YOUR INSTRUCTIONS: In the entries below, find the lines with the word "mostly" and copy them.

Start of Block

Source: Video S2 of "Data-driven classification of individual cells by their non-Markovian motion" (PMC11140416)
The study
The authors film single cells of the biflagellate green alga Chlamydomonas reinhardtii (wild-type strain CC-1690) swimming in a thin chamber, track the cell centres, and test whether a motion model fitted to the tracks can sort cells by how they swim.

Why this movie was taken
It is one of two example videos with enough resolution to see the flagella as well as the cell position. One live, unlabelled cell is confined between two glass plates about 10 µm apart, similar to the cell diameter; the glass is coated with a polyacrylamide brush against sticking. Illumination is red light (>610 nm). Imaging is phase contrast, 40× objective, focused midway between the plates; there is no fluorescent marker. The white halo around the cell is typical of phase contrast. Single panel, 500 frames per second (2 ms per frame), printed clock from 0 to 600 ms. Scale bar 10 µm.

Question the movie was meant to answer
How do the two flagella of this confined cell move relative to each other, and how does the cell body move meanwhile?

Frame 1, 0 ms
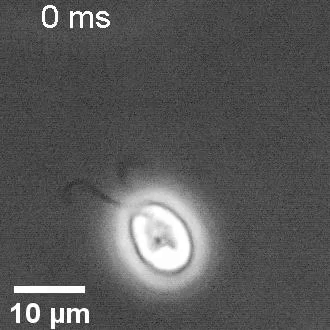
This is a single *Chlamydomonas* cell, an alga that swims by pulling itself forward with two flagella rooted side by side at its anterior pole. In each flagellum, dynein motors slide the microtubule doublets of the axoneme against one another, and the resulting bends travel from base to tip. In free-swimming cells the pair usually beats like a breaststroke at about 50 Hz, interrupted by slips when one flagellum runs ahead. At this scale viscosity overwhelms inertia, so the body moves only while the flagella push on the fluid, and unequal beating should turn it. At 2 ms per frame, each beat of about 20 ms is sampled roughly ten times, enough to test whether the two stay in step between plates that nearly touch the body.

At this instant the oval body, about 10 by 7-8 µm, has its flagellar pole at the narrow end from which both flagella emerge. One flagellum reaches out to the side and curls back near its tip, as at the start of a power stroke. The other is a small, faint hook close to the pole, out of focus, with a similar curl but less extended, as if still finishing its recovery. The two therefore look out of step, but one frame cannot establish phase, synchrony or swimming direction.

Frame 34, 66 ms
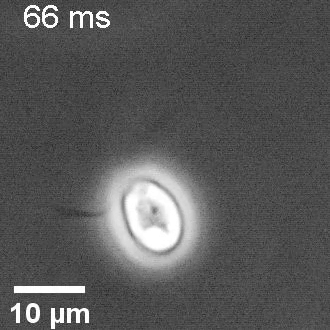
The cell swims flagella first with a breaststroke whose two sides are out of step, so it moves in a forward-and-back, rocking way. It advances about 3.3 µm net in 66 ms (roughly 50 µm/s): 1.8 µm by 14 ms, then two backward slips of 0.5-1 µm (14-24 and 36-48 ms) that undo most of the gain between them, then about 2 µm more. The slips fall while the flagella are recovering, as expected where viscous drag stops any coasting.

Both flagella can be followed on opposite sides of the pole, though the partner is faint. In the first two beats, about 22 ms each (45 Hz), the clear flagellum sweeps back first and the partner trails by roughly a fifth to a third of a beat. The pole turns away from the clear flagellum during its power stroke, then swings back by 27-39° as the partner finishes its own stroke and the clear one recovers. This links the rocking to unequal timing.

The third beat is different. The clear flagellum starts its power stroke at 44 ms, bends again at 52-56 ms without a full recovery, and only then completes the sweep near 68 ms. For much of this time both flagella are spread to opposite sides, rocking is smaller and the body makes its last advance. Beat timing is therefore irregular, for a reason the movie does not show.

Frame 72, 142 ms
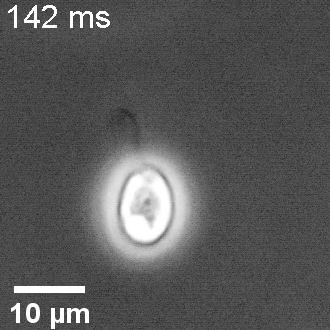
The cell spends the first half of this interval turning far more than advancing, then swims more directly as its two flagella change from taking turns to pulling together. Its anterior pole swings nearly 30° toward the clear flagellum by 78 ms, about 50° away by 90 ms and 35° back by 102 ms, while the body gains only about 0.5 µm. The clear flagellum sweeps back at 80-92 ms and again at 102-112 ms, turning the pole away each time. Its faint partner is curled ahead at about 90-94 and 110-114 ms, and lies out on the other side at 70-78 and 96-104 ms, when the clear one is recovering and the pole swings back. The partner's power stroke therefore accompanies the return swings, as in alternating strokes.

From 122 to 134 ms both flagella are spread to opposite sides while the clear one sweeps. The rocking nearly stops, and the body advances about 1.4 µm between 118 and 134 ms before slipping back about 0.7 µm as the flagella recover. Successive recoveries of the clear flagellum are 20-22 ms apart, a beat of about 48 Hz, so the change is in the relative timing of the pair rather than in beat rate. In other *Chlamydomonas* work, fibres linking the basal bodies help coordinate the pair; whether that coupling changes here is unknown.

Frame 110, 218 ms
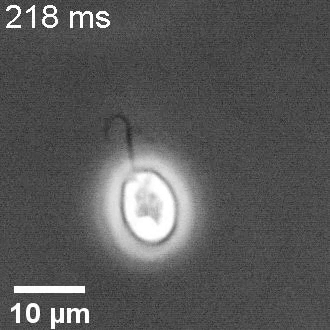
The cell is now rocking in place because its two flagella take turns: after 76 ms its body has moved only about 0.4 µm net, shifting back and forth within roughly 1 µm, while its axis swings about 30-45° from one side to the other. The straighter swimming seen just before has not lasted. The clear flagellum sweeps back at about 144-154, 168-182 and 196-206 ms, and the pole turns away from it each time.

The faint partner does the opposite. It waits stretched ahead of the pole at 148-156, 174-186 and 202-208 ms, while the clear flagellum is out to the side, then sweeps back at about 158-164, 188-192 and 210-216 ms while the clear one recovers across the front of the pole. The pole swings back during the partner's stroke. The two power strokes are roughly half a beat apart for three successive beats, so this is near-antiphase beating rather than a single slip.

The cycle lasts about 25-27 ms, near 39 Hz, slower than the beat up to 142 ms. In the *ptx1* mutant, antiphase beating is instead faster than the breaststroke [PMC7616080], so this is probably not simply the same gait. Here one flagellum's pull seems to be spent on turning the body and on its partner's recovery drag.

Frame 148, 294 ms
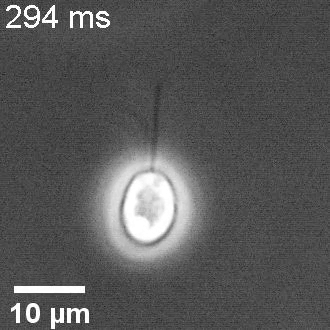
The cell's rocking dies away and it stops making headway because one flagellum halts after recovering. Until about 262 ms the alternation continues: the clear flagellum sweeps back at 220-232 ms, its faint partner sweeps at about 236-244 ms, and the anterior pole swings about 40° toward the clear flagellum by 244 ms and back again by 262 ms. From 268 ms the axis stays within about 10° of one heading, with almost no net body displacement.

The clear flagellum folds over in recovery at 262-270 ms and unfolds forward, but the next power stroke does not follow. From about 280 to 294 ms it stays extended ahead of the pole, nearly straight and about 12 µm long, in every frame. It is therefore truly held, for most of a normal beat. The partner is a faint curved line beside it that bends slowly toward the side where the clear flagellum used to sweep, so it probably beats partly out of the focal plane. With no full stroke under way, both the turning torque and the thrust disappear.

Known shock responses also bring both flagella forward, but they use a symmetric waveform that drives backward swimming [PMC11621555], and neither is seen here. What stops the stroke is not shown. The cell's internal pattern changes little, so a large body roll does not explain the pause.

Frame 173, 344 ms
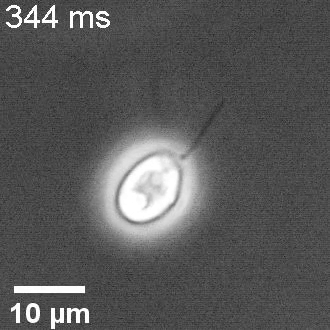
The cell resumes swimming after its brief stall, gaining about 2.6 µm in 50 ms while its axis turns about 30° to one side. Most of this comes in one burst, about 2 µm between 302 and 320 ms. The faint partner sweeps first, from about 296 to 310 ms. The straight flagellum, held ahead until about 300 ms, then sweeps at 302-312 ms. Both appear to travel toward the same side of the pole, and the pole turns some 30° away from that side, so their torques add instead of alternating.

Both then recover. The sharper flagellum folds at 314-322 ms, the two reach forward in a narrow V by 328 ms, and the body slips back about 0.7 µm, which fits recovery drag at low Reynolds number. From 328 to 344 ms the sharper flagellum is again held nearly straight ahead, while its partner slowly sweeps back toward that same side and fades. The body creeps forward about 0.9 µm and turns only a few degrees.

The cell therefore repeats a sequence in which one flagellum pauses ahead and the other strokes before it. The one-sided appearance probably means the beat planes are tilted relative to the focal plane. Renewed headway argues further against a shock response, and the cause of the pauses is not visible.

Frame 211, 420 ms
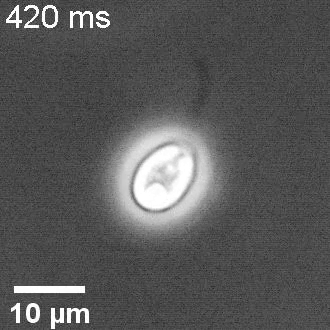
The cell moves in a forward-and-back pattern, making about 2.6 µm net headway in 76 ms while its anterior pole swings out and returns almost to its starting heading, and its body rolls. It first advances about 1.5 µm as the held flagellum finally sweeps (346-356 ms) and the pole turns roughly 30° away from it. The flagellum folds in front of the pole at 356-360 ms, and by 370 ms the body has slipped back by nearly the same amount. At low Reynolds number that reversal fits recovery drag cancelling a power stroke's gain, not coasting or a shock response.

One flagellum is then held ahead once more, at about 366-386 ms, while its faint partner sweeps at 374-382 ms and the body regains about 1.4 µm. Both flagella blur near 392-398 ms as the cell's internal pattern passes through a nearly left-right symmetric view at 380-400 ms. This fits the body rolling about its long axis and carrying the beat planes through the focal plane, so the flagella cannot be identified across it.

From about 400 ms the flagella again lie on opposite sides. One sweeps back at 404-416 ms, and the pole swings about 45° away from it while the other recovers, arching in front of the pole at 412-416 ms. The body gains about 2 µm from 398 to 420 ms, so two-sided, out-of-step beating has returned.

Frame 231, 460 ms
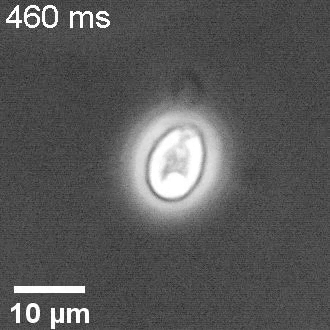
The cell now swims more steadily while rocking, and its flagella plainly take turns. One sweeps back at 420-430 ms while its partner curls through recovery in front of the pole, and the anterior pole turns about 35-40° away from the sweeping one by 428 ms. The partner then sweeps at 428-438 ms on the opposite side as the first recovers, and the pole swings back nearly 50° by 442 ms. The sequence repeats at 442-462 ms. The strokes are close to half a beat apart, and the period of about 20-22 ms gives a beat near 47-50 Hz.

The body advances about 2.7 µm in 40 ms, nearly 70 µm/s, with no clear backward slip. About 1.3 µm of this comes in 10 ms, during the partner's stroke near 426-436 ms. Staggered strokes probably let one flagellum's pull offset the other's recovery drag, so alternation need not prevent headway.

In other work, wild-type cells mostly beat in step with brief slips, whereas the *ptx1* mutant holds true antiphase for longer [PMC7616080]; this cell shows near-antiphase although it is wild type. Its internal pattern is now close to a mirror image of that seen before the body rolled, as after about half a turn, so the two flagella may have exchanged sides.

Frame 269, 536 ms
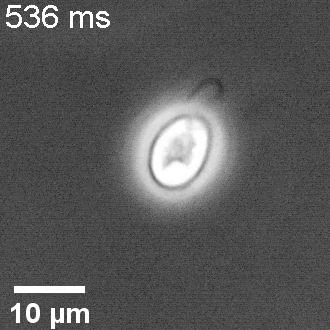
The cell keeps rocking, but its forward progress fades: it gains about 1.8 µm by 498 ms, then almost nothing through 536 ms. Its anterior pole still swings through roughly 31-41°, slightly more than at first, so the flagella go on producing torque while their strokes no longer add up to net thrust.

The alternation itself does not falter. In each beat the sharper flagellum sweeps back (about 462-472, 482-492, 502-510 and 522-530 ms), turning the pole away from it. It then arches through recovery in front of the pole while the faint partner sweeps out on the other side and the pole returns. The two stay close to half a beat apart, and the sweeps repeat every 20 ms, so the beat holds steady at about 50 Hz. Loss of headway therefore does not come from losing this rhythm.

The stroke shape does change. At 484-486 ms the sharper flagellum is already nearly straight and well out to the side, but at the matching point of a later beat, 524 ms, it is still hooked and closer to straight ahead. Its recovery also carries it farther across the midline, and its sweep ends less far back. A shorter, more forward stroke could leave the power-stroke gain balanced by recovery drag. A change in beat plane could also explain this.

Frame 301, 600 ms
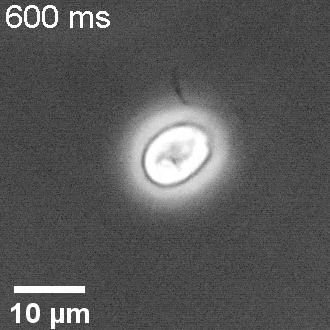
The cell goes on rocking without headway, and its beat slows: its body ends about 0.7 µm from where it was at 536 ms, having drifted slightly backward. The anterior pole swings about 44° at first (540-552 ms), then about 38° and 30° on later swings, and roughly 30° again between 590 and 600 ms. The flagella are therefore still generating torque, but with almost no net forward thrust.

The sharper flagellum sweeps back at about 546-554, 570-576 and 594-600 ms, and each time the pole turns away from it. These sweeps are 24 ms apart, against about 20 ms up to 536 ms, so the beat drops from about 50 to 42 Hz. The faint partner still takes its turn while the sharper one recovers: it lies ahead and then out on the other side at 556-566 ms and again at 580-592 ms. Their offset drifts away from a clean half beat.

The slowing is clearest in the last beat. After recovering at 578-584 ms, the sharper flagellum stays stretched ahead of the pole, only slowly leaning outward, until about 594 ms before it sweeps. It seems to delay its power stroke, as it did in the stall near 290 ms, but only for about 10 ms. Overall, this cell mostly beats out of step, often close to antiphase, and shifts between swimming, rocking in place and pausing.

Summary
*Chlamydomonas* swims by using dynein-driven bends in two anterior flagella to pull fluid backward. At its size viscosity rules, so the body advances only when power strokes outweigh recovery drag, and unequal strokes turn it. This confined cell moved flagella first about 12 µm net in 600 ms, roughly 20 µm/s, in bouts. It advanced about 5 µm by 142 ms, first with a lagged breaststroke, then with alternating strokes, and most directly at 118-134 ms when both flagella were spread. From 142 to about 262 ms the flagella beat nearly in antiphase at about 39 Hz and the cell rocked 30-45° in place. It then stalled until about 300 ms while one flagellum was held straight ahead. Swimming resumed with a 2 µm burst by 320 ms, followed by forward-and-back motion to about 400 ms, during which the body rolled. From 420 to 460 ms it swam fastest for its duration, near 70 µm/s, with alternating strokes near 50 Hz. Headway faded after 498 ms although the alternation continued, and the beat slowed to about 42 Hz by 600 ms.

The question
The movie answers this largely. The flagella do not keep a mirror-symmetric breaststroke. The partner trails by a fifth to a third of a beat in the first two beats, alternates with the clear flagellum at about 78-118 ms, and is roughly half a beat away at 142-262 ms and close to half a beat at 420-536 ms. Between these come moments when both are spread (50-66 and 122-134 ms), and a period (280-390 ms) when one flagellum is repeatedly held ahead while both appear to sweep toward the same side. The body follows these strokes: the pole turns away from whichever flagellum is sweeping, and the body slips back by 0.5-1.5 µm when recoveries dominate (14-24, 36-48, 134-144, 156-174, 318-330 and 354-370 ms). In the paper's other example cell, both flagella beat in step at about 47 Hz and the pole hardly rocks, though that cell barely moves. The partner is faint, so exact phase is uncertain, and flagellar identity is lost while the body rolls.

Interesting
1. The cell changes between swimming, rocking and stalling within about 100 ms without an obvious external trigger. Near-antiphase beating goes with rocking in place at 142-262 ms but with fast swimming at 420-460 ms, so phase alone does not set headway; stroke shape probably matters too. I am fairly sure of these motions, less of their cause. Known antiphase beating belongs to the *ptx1* mutant and is faster than its breaststroke [PMC7616080], unlike here. Tracing waveforms in many confined and unconfined wild-type cells, and in *vfl* mutants with defective basal-body fibres, would test whether confinement or basal coupling is responsible.

2. A nearly straight flagellum is held ahead of the pole in every frame at about 280-300, 328-344 and 366-386 ms, and more briefly at 584-594 ms. These are real delays of the power stroke, not a sampling effect, and I am fairly confident of that. Whether calcium or contact with the glass causes them is unknown; calcium imaging or chelation, and chambers of different depth, would test it.

3. The heading shifts by about 60° between 294 and 356 ms, when both flagella sweep toward the same apparent side, and the internal pattern then becomes nearly its own mirror image between about 360 and 440 ms. This fits a roll of about half a turn, after which the flagella may have exchanged sides. My confidence is moderate, because no eyespot identifies the flagella. Eyespot labelling across many cells would show whether turns and rolls occur together.

End of Block

TASK OUTPUT:
In other work, wild-type cells mostly beat in step with brief slips, whereas the *ptx1* mutant holds true antiphase for longer [PMC7616080]; this cell shows near-antiphase although it is wild type. Its internal pattern is now close to a mirror image of that seen before the body rolled, as after about half a turn, so the two flagella may have exchanged sides.
The slowing is clearest in the last beat. After recovering at 578-584 ms, the sharper flagellum stays stretched ahead of the pole, only slowly leaning outward, until about 594 ms before it sweeps. It seems to delay its power stroke, as it did in the stall near 290 ms, but only for about 10 ms. Overall, this cell mostly beats out of step, often close to antiphase, and shifts between swimming, rocking in place and pausing.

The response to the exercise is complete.